→ Problem description
From the material below, return exactly the lines starting at the one that holds "Frame 18 of 87" and ending at the one that holds "Frame 32 of 87". Pictures stay out of the answer.

┏━━

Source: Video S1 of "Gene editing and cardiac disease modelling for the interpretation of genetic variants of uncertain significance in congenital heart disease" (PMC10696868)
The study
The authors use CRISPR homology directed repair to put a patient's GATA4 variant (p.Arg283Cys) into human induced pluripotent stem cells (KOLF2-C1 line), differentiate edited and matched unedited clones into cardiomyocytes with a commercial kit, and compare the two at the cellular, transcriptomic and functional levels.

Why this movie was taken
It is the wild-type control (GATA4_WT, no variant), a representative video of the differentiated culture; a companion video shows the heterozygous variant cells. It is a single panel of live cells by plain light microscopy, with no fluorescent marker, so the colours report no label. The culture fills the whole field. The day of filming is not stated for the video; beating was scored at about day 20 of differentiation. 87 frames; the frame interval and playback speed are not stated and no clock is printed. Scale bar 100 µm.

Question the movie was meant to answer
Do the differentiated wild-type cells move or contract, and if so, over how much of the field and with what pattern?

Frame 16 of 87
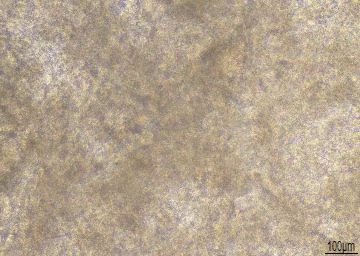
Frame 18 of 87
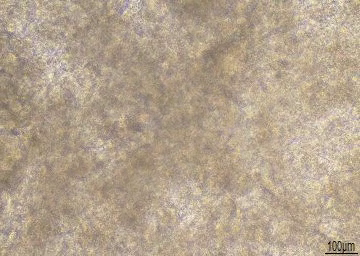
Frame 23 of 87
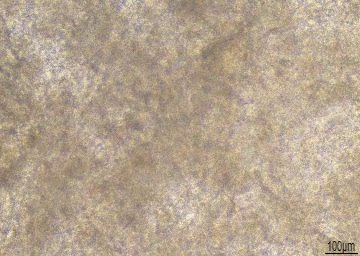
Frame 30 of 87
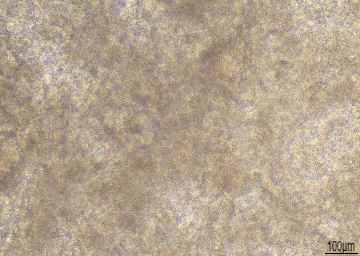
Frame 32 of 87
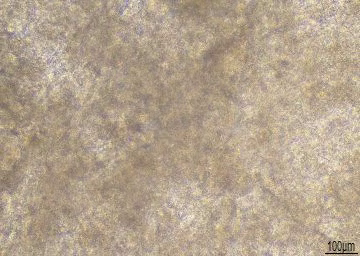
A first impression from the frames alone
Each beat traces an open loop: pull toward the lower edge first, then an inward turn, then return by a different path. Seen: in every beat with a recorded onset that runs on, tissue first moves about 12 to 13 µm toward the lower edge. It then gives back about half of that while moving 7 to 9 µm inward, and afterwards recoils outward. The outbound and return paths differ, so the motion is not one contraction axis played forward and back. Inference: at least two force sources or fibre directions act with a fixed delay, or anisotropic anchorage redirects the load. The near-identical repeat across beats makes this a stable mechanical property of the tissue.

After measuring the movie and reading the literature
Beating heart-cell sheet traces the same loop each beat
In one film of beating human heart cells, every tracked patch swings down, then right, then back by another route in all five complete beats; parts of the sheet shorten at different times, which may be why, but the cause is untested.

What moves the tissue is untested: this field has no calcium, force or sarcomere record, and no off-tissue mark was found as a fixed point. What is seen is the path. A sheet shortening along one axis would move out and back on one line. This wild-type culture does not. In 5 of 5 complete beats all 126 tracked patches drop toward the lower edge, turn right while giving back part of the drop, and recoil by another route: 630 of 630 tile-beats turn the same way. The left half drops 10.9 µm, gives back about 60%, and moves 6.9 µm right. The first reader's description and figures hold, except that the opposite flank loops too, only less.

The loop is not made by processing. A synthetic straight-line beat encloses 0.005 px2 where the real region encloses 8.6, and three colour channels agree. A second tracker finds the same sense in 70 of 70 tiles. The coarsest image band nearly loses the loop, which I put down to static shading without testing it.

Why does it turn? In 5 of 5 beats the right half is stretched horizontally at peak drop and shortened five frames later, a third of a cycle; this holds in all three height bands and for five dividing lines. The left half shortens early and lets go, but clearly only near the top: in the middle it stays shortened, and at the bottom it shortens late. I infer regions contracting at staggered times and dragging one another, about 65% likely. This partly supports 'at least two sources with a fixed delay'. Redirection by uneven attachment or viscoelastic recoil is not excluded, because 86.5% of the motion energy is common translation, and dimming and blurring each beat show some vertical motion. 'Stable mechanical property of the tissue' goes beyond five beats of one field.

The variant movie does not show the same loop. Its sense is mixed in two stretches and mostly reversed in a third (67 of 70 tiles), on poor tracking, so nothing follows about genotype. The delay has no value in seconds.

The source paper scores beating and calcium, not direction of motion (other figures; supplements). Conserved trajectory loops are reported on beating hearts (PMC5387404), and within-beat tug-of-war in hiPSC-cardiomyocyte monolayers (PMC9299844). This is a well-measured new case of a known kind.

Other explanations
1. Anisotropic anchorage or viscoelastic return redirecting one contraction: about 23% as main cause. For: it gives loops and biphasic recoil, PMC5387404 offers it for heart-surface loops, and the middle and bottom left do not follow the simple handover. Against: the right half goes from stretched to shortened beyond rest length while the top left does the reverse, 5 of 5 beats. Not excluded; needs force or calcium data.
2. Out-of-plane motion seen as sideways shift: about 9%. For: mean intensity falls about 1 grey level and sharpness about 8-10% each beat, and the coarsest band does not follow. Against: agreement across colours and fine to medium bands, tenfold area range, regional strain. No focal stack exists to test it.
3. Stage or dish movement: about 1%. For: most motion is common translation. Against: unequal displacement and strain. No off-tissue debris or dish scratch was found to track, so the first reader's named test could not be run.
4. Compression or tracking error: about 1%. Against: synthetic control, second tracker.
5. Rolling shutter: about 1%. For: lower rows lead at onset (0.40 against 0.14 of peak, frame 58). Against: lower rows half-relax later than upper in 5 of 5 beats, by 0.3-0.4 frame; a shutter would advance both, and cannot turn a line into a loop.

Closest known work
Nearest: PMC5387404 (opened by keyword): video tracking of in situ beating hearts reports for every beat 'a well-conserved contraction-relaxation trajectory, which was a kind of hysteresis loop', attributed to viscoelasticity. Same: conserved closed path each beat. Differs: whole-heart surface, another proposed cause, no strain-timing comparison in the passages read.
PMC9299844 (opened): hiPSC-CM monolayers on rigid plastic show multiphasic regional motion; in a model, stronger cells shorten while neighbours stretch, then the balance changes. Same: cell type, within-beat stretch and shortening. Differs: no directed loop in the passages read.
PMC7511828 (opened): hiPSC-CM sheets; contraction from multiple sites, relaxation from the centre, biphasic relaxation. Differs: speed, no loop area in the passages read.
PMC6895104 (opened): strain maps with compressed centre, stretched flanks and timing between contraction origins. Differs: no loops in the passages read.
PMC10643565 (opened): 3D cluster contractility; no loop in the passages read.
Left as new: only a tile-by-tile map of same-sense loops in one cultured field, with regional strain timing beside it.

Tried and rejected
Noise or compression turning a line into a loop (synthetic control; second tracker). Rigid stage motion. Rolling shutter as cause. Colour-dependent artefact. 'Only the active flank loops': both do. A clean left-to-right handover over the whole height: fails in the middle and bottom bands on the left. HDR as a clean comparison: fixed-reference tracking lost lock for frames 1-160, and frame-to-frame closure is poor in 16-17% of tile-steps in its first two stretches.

┗━━

→ Solved exercise
Frame 18 of 87
Frame 23 of 87
Frame 30 of 87
Frame 32 of 87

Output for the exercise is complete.